On the south aisle of the basilica of Marie Madeleine at Vézelay in Burgundy is an exceptional carved capital often referred to as the Mystic Mill. The depiction of two male figures, one pouring grain into a mill and the other receiving the processed flour into a sack is unique in Romanesque sculpture and does not appear to depict any Biblical or hagiographical episode.

A clue to the identity of the two figures is to be found in a stained glass window at the abbey of Saint Denis, created around 1140 and therefore roughly contemporaneous with the Vézelay capital. Two figures carrying sacks over their shoulders are approaching a man turning the wheel of a mill. The inscriptions around the window identify the latter as Saint Paul and one of the two sack carriers as Moses.

This identification helps unlock the key to understanding the image of the capital as  an allegory of the transformation of the Old Law, represented by the coarse grain, into the New Law symbolised by the fine processed flour.

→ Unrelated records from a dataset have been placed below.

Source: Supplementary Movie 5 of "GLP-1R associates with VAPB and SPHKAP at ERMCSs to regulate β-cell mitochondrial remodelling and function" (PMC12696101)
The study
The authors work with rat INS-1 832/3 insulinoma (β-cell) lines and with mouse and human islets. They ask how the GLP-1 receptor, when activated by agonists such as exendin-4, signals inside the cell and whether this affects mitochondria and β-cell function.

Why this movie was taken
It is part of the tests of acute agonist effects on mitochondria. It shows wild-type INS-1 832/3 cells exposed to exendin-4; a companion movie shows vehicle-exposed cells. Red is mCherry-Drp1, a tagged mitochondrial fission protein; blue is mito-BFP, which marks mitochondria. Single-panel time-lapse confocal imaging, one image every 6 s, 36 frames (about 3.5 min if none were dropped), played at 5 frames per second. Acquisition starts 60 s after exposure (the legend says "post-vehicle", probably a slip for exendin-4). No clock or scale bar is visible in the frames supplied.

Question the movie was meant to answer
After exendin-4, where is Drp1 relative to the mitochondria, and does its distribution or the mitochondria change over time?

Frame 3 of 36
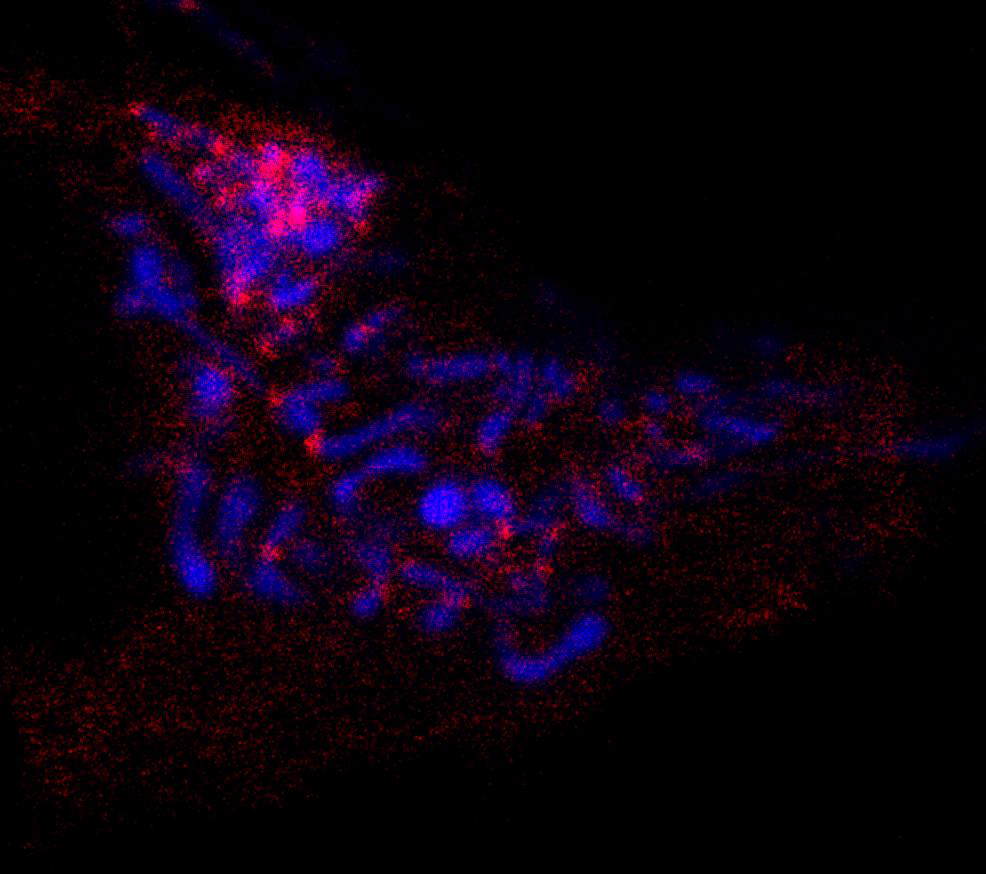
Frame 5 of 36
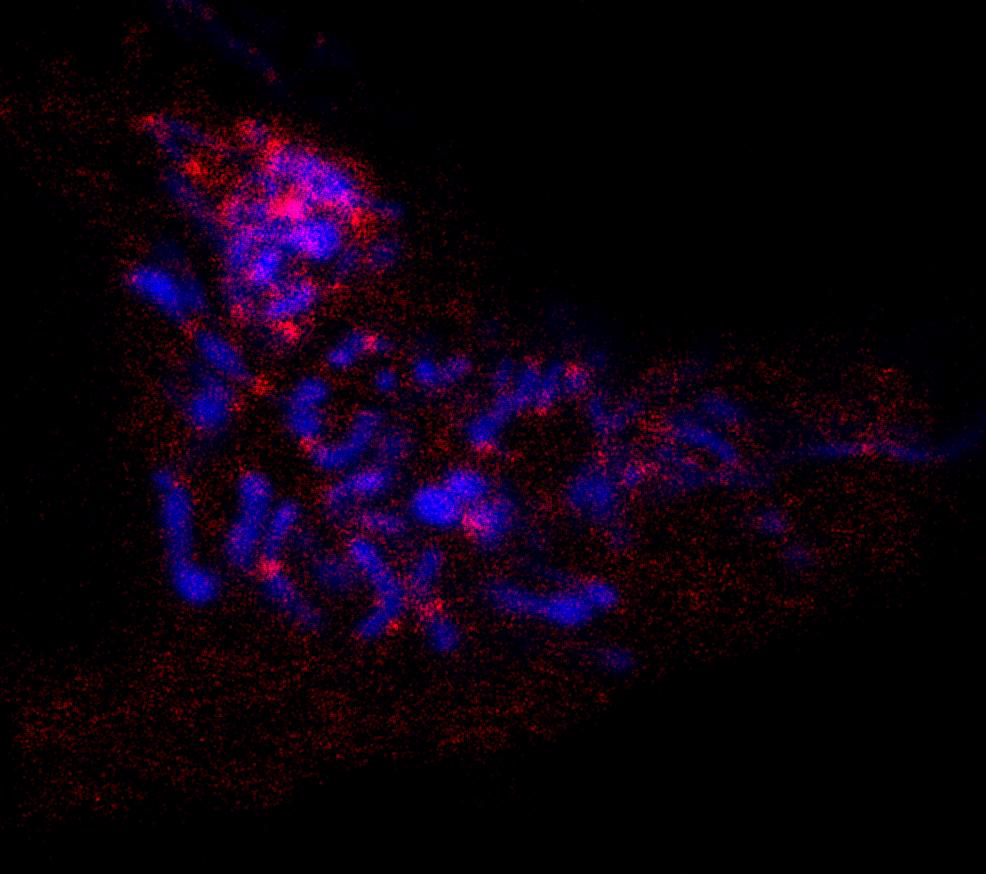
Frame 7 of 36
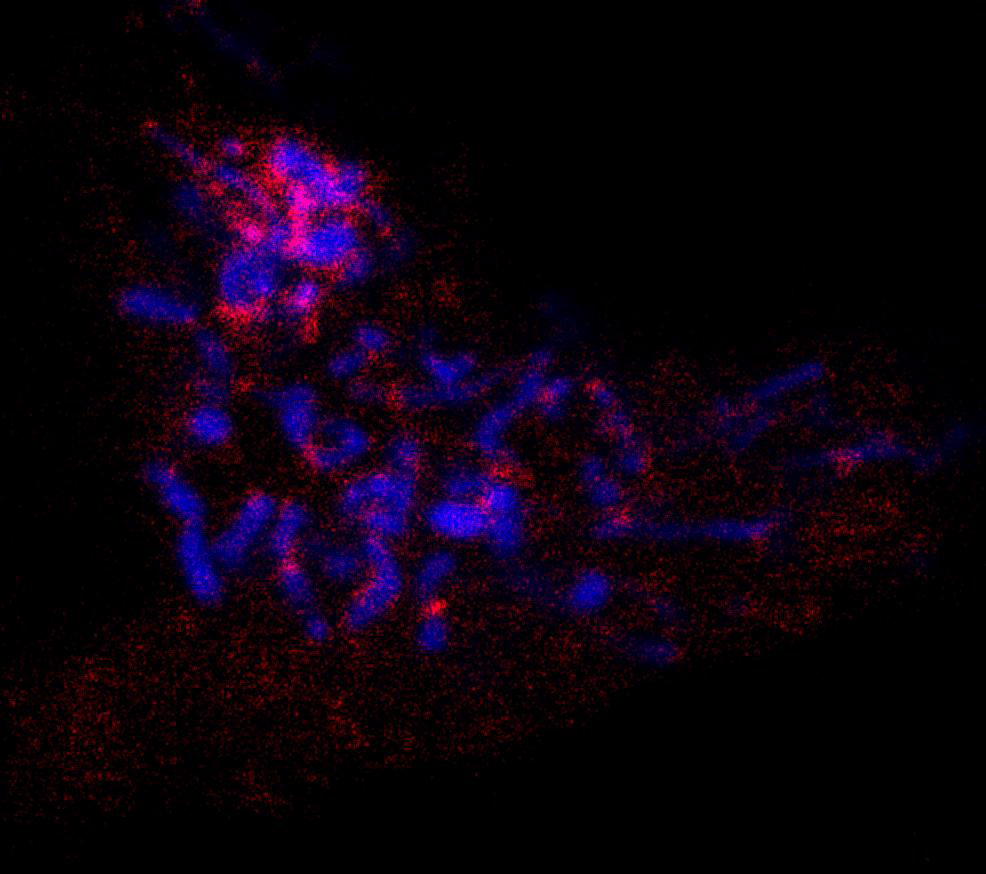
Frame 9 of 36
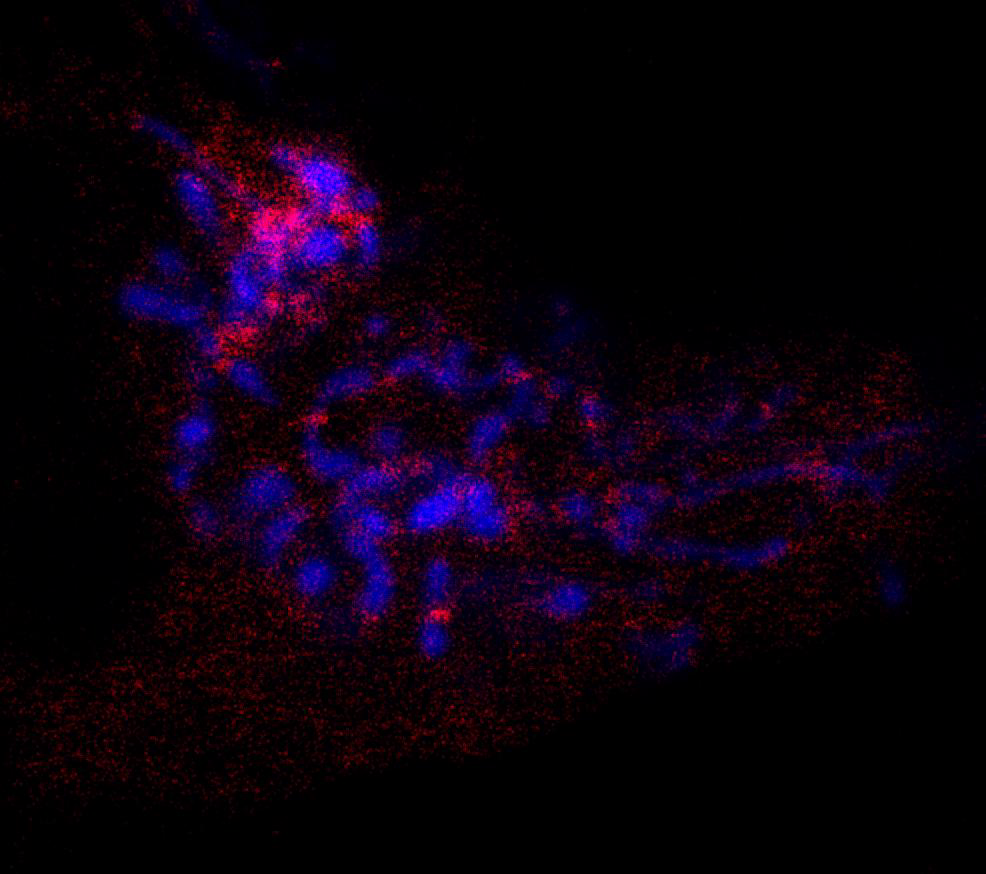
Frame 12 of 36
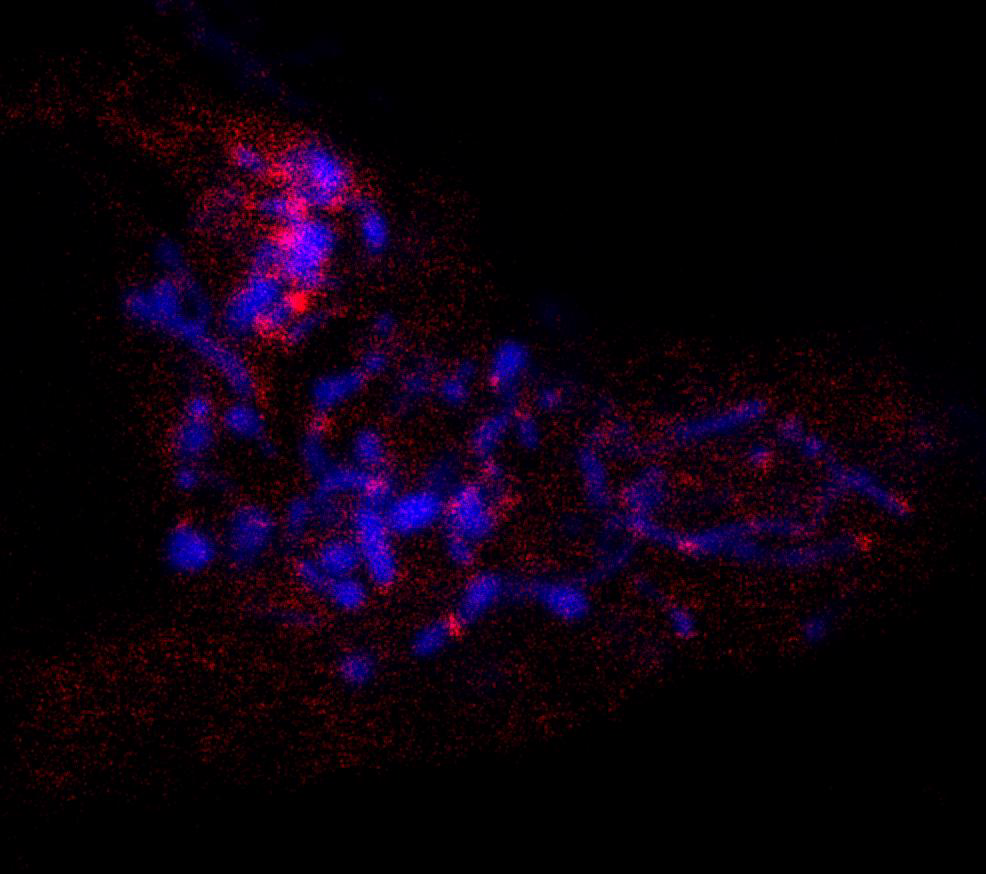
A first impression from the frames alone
The longest-lived Drp1 foci behave like fixed sites that mitochondria reshape around. Seen: the central focus stays within about a tubule width or two from frame 19 to about frame 29, then drifts slowly. Meanwhile rods, spheres and chains next to it change partners nearly every 6 s. The junction focus also wanders only slowly from frame 3 to 24 while its partners curl, open, pivot and thin. The notes treat these as assemblies riding on mitochondria. Little focus motion amid fast mitochondrial motion suggests anchoring elsewhere. Known from other cells: Drp1 can sit on ER, actin-rich sites and peroxisomes as well as on mitochondria. Inference: these foci may be pre-set platforms that successive mitochondria visit. Identity across 6 s gaps is assumed, and positions were read by eye.

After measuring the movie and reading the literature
Drp1 spots are not fixed; most stay mitochondrial
In one filmed cell, of the two longest-lasting spots of the fission protein Drp1, one kept to a moving pinch between two mitochondrial pieces and the other held still for about a minute before shifting, while Drp1 spots overall moved about as far as the mitochondria.

Drp1 gathers in spots where mitochondria are pinched. The first reader saw two spots that seemed to stay while mitochondria changed around them, and suggested fixed platforms that mitochondria visit. What cannot be tested comes first: the movie has no ER, actin or peroxisome marker, 6 s gaps leave identity assumed, and the vehicle movie holds no bright Drp1 track beyond 6 frames.

The spots are real and well localised. The junction spot, frames 3-25, is not fixed: its path is 286 px, over a range of 72 x 56 px, where a tubule is about 25 px wide. It lies at a blue minimum between two brighter arms in 22 of 23 frames, against 13.5 for random points of matched brightness. At its own places 3-8 frames away the count drops to 65-77%. The waist therefore travels with the spot. That the two arms are one continuous mitochondrion is inferred.

The central spot fits the description better. In frames 19-28 its Rg is 0.14 um, below all 11 mitochondrial windows; of two adjacent blobs, one is as still over 7 frames and one is not. It shows no waist of its own: 14 of 18 frames, no better than its places at other times. It later leaves and caps one rod's end. A brief hold of this one spot remains possible.

Across the cell outside the dense cluster, 196 of 209 bright detections lie within 0.25 um of a mitochondrion. The same places 3, 6 and 10 frames away have one in 78, 72 and 65%. Fixed platforms should not keep their mitochondria better than their places do. Foci also step as far as mitochondrial blobs (median 0.183 vs 0.177 um), with a weak but real correlation to the nearest blob (r=0.20, p=0.007), equal to that between neighbouring blobs.

Against my reading: blue-pattern matching favoured staying put for both tracks, and the junction's vertical steps do not follow local flow. Nine of 39 steps are 20 px or more, so spots may have been swapped. Leakage of blue into red was not tested.

The paper shows these spots with arrows (Fig. 5g, Supplementary Fig. 8c) and reports recruitment only. Stable Drp1 puncta that do not divide mitochondria are known from U2OS cells (PMC4755738).

Seen: persistent spots, one quiet for a minute, most near mitochondria. Untested: what holds them. Independent platforms are not supported.

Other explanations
1. Fixed platforms visited by successive mitochondria: about 7% in general. For: central focus quiet for 10 frames while shapes change; mitochondria are also near its places 5 frames away (94%), so the contact test cannot decide for it. Against: both foci move on; foci keep to mitochondria better than their places do; population motion equals mitochondrial motion. Labels absent.
2. Transient hold of the central focus and its adjoining mitochondrion, for example at an ER contact: about 25% for that one focus. For: one adjacent blob equally still (7 frames), with step correlations of 0.41 and 0.56 with two adjacent blobs (10 and 6 steps only). Against: one of the two blobs is not still; no marker.
3. Several foci joined into one track: about 35% for at least one swap per track. For: 9 of 39 steps are 20 px or more; automatic linking splits the junction track into frames 1-10 and 16-25. Against: the median distance to the nearest other bright focus is 92 px. If true, 'long-lived' fails too.
4. Drift or noise: cannot create the result. Apparent drift is several px per frame at most and mixed with shape change; drift moves both channels together and could add to the weak step correlation.
5. Blue leaking into red: could inflate contact with mitochondria (not tested directly). Against: the junction focus is red where blue is lowest.
6. Tag or overexpression stabilising the foci: untested. Shown for GFP (PMC7479153), not by me for mCherry.

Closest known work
PMC4755738 (Ji 2015; opened passages) is nearest. GFP-Drp1 with mito-BFP in U2OS: stable puncta that do not divide mitochondria, a 'stationary Drp1 punctum on a motile mitochondrion', non-productive puncta at constricted sites, mean lifetime 64 s (SD 113) for bright puncta. Same: long-lived foci on mitochondria. Differs: cell type, tag, no agonist. Left as new: only that such foci also occur in one exendin-4-treated INS-1 cell.
PMC13364638 (opened passages): DRP1 oligomers scan and stall at preconstricted sites; U2OS, 112 ms SIM, fission follows.
PMC12215465 (opened passages): stable Dnm1 constrictions without fission, yeast.
PMC7479153 (opened passages): GFP-tagged Drp1 makes disassembly-refractory puncta.
PMC11245118 (opened passages): ER-associated actin and DRP1-mCherry at each mitochondrial fission site; supports the anchoring idea in general but does not track persistent foci in those passages.

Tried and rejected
Automatic tracking from the seeds lost the junction focus at the 7-8 step, so tracks were seeded by eye and refined to the local peak. Patch matching in fixed versus focus-centred frames favoured staying put for both tracks and was undecided for the population; large patches hold several mitochondria, so I do not lean on it but report it. The first waist count lacked a null and its arm search is biased toward finding arms; matched-blue and time-shift nulls were added: they support the junction and fail for the central focus (a first attempt printed nothing). The dense cluster was excluded as unresolvable.

This is confirmed by the cross within the mill wheel which functions as both the mill’s transformative process while simultaneously denoting Christ’s Passion on the Cross. In this way, the crucifixion is equated with mechanism of the mill and thus the instrument which converts the Old Law whereby Man was doomed by sin to Death and the New Law whereby Man, redeemed by the Passion, obtains the promise of Eternal life.

Significantly, this is the theme of Paul’s Epistle to the Romans. The image holds further subtleties in the respective clothing of the two figures.

Mystic Mill, Marie Madeleine Vézelay

The theme of Redemption as a liberation is continued by Moses’ short tunic which implies his status as a slave contrasted with Paul’s toga which casts him as a free citizen. Added to this are the shoes worn by Moses denoting his status as earthbound in contrast to Paul’s bare feet, suggestive of lightness, air and flight. This opposition was derived from a symbolism found elsewhere in Romanesque art to indicate a movement from one state to another.

There was also additional meaning relating to the sacks carried by the two men which combined all these elements. In a tradition which arose from an exegetical analysis of the Genesis story of Joseph leaving wheat sacks for his brothers, which upon opening were found to contain silver, Bernard of Clairvaux’s sermon for the Epiphany declared, “Behold that God, the Father has sent down to earth like a sack filled with his pity: a sack, I say, torn by the Passion in order to spread that which is hidden within, our ransome; a sack in truth, small perhaps but full.”

Sources and Biblio: Zink Michel. Moulin mystique. À propos d’un chapiteau de Vézelay : figures allégoriques dans la prédication et dans l’iconographie romanes. In: Annales. Économies, Sociétés, Civilisations. 31ᵉ année, N. 3, 1976. pp. 481-488.